Dataset excerpts
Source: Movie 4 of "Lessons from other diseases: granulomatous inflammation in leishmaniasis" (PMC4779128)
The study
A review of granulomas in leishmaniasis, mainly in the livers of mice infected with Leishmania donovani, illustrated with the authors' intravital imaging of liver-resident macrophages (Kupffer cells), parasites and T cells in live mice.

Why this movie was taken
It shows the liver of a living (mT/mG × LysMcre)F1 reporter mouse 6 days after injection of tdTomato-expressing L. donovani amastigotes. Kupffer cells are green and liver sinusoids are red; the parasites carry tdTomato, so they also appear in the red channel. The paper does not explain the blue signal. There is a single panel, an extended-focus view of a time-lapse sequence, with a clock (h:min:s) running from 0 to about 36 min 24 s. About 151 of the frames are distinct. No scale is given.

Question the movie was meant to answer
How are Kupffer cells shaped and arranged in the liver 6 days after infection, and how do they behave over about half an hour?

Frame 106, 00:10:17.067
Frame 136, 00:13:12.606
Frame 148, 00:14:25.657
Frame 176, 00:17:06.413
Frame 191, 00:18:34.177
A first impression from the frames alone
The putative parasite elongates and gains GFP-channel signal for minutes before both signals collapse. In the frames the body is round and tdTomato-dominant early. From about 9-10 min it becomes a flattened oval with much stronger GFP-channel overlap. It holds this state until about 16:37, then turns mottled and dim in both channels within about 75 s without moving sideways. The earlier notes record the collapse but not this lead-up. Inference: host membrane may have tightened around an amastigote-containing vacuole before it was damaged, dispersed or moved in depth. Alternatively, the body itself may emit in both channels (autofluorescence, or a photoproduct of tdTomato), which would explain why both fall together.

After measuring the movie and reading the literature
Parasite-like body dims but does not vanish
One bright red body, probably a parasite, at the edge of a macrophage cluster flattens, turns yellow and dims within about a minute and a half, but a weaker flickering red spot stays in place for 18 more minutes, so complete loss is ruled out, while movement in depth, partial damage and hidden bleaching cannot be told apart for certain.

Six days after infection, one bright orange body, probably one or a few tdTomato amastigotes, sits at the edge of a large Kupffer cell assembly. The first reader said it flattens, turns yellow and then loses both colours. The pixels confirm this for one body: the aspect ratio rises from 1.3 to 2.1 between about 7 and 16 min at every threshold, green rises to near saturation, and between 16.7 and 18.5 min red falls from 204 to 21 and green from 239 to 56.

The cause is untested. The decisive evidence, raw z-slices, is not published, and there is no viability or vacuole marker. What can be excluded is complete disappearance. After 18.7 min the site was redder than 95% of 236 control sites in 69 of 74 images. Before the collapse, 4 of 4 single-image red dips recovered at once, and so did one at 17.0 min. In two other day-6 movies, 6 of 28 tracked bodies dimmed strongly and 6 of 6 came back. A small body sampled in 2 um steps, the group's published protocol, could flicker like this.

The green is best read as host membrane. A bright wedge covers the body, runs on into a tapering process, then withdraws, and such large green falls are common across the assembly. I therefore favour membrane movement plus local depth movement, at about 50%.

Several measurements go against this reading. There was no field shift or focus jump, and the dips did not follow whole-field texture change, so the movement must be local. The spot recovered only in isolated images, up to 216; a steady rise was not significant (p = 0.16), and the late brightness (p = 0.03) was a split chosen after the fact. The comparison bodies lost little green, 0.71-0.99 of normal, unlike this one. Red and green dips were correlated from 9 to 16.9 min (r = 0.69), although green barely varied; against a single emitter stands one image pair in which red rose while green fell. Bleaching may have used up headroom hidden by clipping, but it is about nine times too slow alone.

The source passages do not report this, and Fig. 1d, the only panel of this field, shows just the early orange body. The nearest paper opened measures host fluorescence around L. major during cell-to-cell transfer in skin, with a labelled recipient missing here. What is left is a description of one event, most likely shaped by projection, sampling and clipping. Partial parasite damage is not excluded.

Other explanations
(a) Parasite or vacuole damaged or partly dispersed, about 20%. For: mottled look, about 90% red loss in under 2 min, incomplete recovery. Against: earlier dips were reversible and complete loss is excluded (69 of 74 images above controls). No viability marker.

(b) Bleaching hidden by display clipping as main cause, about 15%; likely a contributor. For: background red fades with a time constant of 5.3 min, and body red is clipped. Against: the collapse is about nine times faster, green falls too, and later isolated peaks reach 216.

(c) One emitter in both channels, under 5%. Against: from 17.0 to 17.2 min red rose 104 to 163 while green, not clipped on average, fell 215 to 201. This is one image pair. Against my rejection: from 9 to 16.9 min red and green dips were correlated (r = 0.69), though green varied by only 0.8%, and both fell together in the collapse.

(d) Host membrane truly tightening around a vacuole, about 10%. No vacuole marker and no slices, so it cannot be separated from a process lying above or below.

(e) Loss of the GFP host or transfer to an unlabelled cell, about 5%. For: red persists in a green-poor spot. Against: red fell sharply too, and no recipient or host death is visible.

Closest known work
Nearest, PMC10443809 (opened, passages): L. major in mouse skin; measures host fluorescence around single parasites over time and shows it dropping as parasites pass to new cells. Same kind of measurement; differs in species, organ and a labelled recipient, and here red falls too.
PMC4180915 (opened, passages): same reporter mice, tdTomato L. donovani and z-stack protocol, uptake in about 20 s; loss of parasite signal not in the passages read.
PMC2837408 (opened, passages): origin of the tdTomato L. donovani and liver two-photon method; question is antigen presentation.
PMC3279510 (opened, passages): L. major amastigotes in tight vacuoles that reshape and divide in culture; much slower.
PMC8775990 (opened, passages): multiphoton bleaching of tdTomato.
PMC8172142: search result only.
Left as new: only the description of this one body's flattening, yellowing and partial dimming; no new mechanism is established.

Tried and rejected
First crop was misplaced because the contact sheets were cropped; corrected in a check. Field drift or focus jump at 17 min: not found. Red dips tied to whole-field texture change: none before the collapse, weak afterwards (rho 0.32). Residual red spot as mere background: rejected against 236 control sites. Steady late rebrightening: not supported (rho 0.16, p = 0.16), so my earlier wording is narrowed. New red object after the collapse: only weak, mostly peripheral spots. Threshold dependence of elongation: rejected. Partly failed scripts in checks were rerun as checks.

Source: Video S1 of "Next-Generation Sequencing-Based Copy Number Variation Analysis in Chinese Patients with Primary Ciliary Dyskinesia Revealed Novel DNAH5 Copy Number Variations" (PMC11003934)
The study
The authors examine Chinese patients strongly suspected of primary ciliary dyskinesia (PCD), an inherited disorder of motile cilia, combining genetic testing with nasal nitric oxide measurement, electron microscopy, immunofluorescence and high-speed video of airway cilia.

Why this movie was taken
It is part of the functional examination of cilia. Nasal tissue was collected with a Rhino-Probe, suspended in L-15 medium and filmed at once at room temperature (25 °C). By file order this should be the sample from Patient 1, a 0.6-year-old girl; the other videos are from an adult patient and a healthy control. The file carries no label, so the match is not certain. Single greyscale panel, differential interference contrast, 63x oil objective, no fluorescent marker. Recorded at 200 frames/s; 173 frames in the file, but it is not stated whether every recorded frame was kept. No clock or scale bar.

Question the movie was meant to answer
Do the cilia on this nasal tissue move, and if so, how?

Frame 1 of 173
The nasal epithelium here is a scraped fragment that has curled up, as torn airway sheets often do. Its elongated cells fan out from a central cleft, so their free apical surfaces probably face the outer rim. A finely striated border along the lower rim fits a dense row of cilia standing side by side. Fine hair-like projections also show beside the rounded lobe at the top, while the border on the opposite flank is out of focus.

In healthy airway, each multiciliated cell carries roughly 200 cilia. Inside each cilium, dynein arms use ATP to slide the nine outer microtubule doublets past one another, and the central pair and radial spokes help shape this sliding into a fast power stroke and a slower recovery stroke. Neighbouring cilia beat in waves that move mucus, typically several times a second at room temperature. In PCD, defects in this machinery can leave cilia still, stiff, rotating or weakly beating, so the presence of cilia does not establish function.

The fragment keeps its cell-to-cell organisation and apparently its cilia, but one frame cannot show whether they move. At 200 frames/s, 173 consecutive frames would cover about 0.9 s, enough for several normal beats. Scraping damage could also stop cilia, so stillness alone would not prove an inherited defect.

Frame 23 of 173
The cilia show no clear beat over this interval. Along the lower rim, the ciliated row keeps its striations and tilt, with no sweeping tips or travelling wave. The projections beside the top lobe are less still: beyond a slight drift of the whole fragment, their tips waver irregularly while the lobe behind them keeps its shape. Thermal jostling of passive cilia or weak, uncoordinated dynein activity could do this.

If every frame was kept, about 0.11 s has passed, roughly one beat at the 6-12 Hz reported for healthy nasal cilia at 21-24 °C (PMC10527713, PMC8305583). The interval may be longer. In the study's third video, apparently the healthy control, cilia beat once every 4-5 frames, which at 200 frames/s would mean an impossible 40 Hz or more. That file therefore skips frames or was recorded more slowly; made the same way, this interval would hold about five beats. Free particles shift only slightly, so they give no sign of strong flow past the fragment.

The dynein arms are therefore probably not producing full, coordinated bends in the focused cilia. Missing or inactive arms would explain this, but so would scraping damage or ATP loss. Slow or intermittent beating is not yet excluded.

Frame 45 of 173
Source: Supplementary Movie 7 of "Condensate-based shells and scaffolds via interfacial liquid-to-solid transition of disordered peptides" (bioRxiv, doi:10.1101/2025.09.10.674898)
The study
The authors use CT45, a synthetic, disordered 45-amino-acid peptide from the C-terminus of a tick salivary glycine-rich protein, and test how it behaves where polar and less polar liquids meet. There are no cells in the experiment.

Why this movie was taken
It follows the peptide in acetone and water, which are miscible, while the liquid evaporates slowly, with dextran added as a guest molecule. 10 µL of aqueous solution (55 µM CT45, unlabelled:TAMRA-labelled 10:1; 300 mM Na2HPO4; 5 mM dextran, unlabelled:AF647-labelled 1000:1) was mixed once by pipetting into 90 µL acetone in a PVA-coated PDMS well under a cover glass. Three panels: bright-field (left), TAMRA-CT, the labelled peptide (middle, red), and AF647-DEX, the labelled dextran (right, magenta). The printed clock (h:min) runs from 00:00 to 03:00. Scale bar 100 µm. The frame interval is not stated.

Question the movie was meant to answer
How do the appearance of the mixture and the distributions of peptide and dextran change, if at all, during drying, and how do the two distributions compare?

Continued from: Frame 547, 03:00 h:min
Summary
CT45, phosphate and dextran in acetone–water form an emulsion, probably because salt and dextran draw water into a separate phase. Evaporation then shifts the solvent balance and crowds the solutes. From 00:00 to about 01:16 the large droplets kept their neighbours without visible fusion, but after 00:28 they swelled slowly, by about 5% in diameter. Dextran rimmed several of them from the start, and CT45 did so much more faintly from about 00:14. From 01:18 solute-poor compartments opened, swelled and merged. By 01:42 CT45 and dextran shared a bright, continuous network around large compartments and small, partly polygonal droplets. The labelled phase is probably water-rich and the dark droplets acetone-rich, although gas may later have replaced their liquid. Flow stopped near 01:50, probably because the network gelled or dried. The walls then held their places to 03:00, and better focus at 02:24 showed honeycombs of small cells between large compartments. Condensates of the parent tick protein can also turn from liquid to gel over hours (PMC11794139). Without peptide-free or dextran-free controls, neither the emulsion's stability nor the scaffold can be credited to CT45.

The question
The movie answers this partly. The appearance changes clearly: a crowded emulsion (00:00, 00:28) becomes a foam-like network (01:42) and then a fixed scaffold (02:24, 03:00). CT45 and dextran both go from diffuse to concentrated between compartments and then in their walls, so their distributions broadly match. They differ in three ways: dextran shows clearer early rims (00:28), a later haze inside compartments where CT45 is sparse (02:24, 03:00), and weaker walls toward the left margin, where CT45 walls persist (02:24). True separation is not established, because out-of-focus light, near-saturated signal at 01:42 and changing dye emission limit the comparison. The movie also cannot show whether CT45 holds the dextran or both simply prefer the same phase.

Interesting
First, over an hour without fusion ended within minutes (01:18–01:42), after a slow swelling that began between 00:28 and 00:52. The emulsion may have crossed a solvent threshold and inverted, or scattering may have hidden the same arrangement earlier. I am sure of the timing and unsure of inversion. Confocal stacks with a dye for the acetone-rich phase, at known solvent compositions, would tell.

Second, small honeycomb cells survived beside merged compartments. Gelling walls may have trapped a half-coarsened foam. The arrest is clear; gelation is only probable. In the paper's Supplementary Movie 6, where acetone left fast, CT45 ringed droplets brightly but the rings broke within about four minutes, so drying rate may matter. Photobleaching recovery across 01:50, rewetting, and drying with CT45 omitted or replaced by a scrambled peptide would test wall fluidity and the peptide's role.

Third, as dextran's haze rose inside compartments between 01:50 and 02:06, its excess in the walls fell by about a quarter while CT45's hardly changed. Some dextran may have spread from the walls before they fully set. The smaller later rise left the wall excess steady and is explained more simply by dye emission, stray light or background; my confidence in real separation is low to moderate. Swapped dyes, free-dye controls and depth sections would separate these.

Task directions: Word for word, restate the lines above from the line containing "Frame 148, 00:14:25.657" through the line containing "Frame 191, 00:18:34.177", with both included and nothing else.

Your response:
Frame 148, 00:14:25.657
Frame 176, 00:17:06.413
Frame 191, 00:18:34.177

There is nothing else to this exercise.